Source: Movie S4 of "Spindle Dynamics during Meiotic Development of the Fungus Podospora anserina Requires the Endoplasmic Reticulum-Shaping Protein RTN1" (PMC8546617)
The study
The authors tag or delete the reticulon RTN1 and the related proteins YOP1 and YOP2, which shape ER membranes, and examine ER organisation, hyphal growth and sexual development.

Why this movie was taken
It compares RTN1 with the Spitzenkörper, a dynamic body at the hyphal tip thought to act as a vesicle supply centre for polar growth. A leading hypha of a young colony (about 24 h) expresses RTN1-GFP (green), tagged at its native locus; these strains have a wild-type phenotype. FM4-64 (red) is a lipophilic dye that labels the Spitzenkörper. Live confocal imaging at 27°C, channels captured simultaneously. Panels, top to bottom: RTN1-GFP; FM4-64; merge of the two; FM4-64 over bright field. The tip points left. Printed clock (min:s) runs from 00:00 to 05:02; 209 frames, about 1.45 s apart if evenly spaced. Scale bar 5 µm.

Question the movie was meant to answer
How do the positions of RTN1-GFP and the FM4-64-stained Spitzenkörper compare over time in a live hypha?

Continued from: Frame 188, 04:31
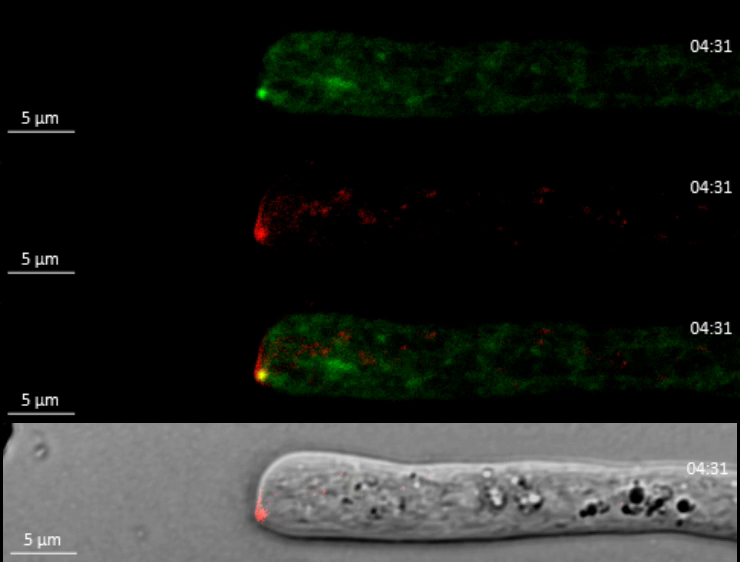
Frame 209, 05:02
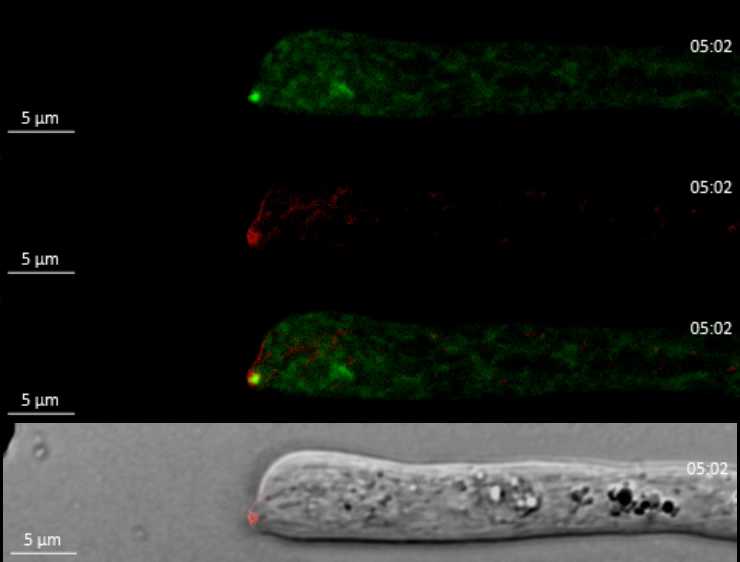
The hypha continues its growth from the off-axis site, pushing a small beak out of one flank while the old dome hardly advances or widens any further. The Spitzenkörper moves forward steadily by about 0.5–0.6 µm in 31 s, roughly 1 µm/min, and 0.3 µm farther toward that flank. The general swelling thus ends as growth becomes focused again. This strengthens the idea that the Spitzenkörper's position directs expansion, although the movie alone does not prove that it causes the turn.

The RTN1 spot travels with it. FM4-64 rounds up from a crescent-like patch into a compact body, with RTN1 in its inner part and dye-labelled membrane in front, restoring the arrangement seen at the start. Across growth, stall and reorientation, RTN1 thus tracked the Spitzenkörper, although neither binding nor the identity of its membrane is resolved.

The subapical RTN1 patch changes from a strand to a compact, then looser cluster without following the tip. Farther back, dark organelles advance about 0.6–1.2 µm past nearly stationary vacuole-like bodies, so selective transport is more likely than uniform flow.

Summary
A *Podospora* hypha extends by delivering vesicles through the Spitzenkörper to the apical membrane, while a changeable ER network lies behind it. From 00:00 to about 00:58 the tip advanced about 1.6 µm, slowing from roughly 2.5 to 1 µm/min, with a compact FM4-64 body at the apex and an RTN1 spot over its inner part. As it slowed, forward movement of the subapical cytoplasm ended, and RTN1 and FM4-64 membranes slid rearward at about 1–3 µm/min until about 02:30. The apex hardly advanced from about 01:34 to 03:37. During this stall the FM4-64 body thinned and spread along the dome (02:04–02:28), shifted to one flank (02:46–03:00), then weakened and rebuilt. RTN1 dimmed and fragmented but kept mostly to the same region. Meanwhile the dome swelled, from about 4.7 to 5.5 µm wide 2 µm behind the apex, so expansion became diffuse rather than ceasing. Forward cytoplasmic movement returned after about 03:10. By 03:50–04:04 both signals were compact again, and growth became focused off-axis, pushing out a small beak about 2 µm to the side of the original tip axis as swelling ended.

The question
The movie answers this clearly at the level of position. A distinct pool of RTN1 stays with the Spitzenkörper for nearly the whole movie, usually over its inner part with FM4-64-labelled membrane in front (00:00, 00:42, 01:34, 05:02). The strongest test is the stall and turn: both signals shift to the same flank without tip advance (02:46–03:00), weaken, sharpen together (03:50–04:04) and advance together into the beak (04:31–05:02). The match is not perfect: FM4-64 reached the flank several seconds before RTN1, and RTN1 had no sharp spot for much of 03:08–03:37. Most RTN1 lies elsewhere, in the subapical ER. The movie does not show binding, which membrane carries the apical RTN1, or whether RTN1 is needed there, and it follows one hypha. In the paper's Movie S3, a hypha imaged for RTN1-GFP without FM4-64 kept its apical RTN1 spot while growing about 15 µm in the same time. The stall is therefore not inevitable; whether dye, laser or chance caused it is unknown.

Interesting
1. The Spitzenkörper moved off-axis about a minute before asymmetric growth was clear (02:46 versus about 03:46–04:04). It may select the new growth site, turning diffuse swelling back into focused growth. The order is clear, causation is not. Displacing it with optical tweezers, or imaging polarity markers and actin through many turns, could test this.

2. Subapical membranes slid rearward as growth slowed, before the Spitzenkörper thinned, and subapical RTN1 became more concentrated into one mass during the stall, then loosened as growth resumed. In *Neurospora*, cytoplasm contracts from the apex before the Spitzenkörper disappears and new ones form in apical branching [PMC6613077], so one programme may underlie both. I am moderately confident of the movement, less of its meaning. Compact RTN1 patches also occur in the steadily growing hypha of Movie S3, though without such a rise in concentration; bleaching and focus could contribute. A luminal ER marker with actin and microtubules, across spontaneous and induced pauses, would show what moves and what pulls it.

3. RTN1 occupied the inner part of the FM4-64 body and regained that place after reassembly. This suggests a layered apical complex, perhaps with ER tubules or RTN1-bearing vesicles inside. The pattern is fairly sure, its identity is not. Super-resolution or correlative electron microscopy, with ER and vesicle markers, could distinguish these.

> [Exercise description] Print exactly the lines above from the one with "Why this movie was taken" to the one with "Continued from: Frame 188, 04:31", including both.

> [The completed task]
Why this movie was taken
It compares RTN1 with the Spitzenkörper, a dynamic body at the hyphal tip thought to act as a vesicle supply centre for polar growth. A leading hypha of a young colony (about 24 h) expresses RTN1-GFP (green), tagged at its native locus; these strains have a wild-type phenotype. FM4-64 (red) is a lipophilic dye that labels the Spitzenkörper. Live confocal imaging at 27°C, channels captured simultaneously. Panels, top to bottom: RTN1-GFP; FM4-64; merge of the two; FM4-64 over bright field. The tip points left. Printed clock (min:s) runs from 00:00 to 05:02; 209 frames, about 1.45 s apart if evenly spaced. Scale bar 5 µm.

Question the movie was meant to answer
How do the positions of RTN1-GFP and the FM4-64-stained Spitzenkörper compare over time in a live hypha?

Continued from: Frame 188, 04:31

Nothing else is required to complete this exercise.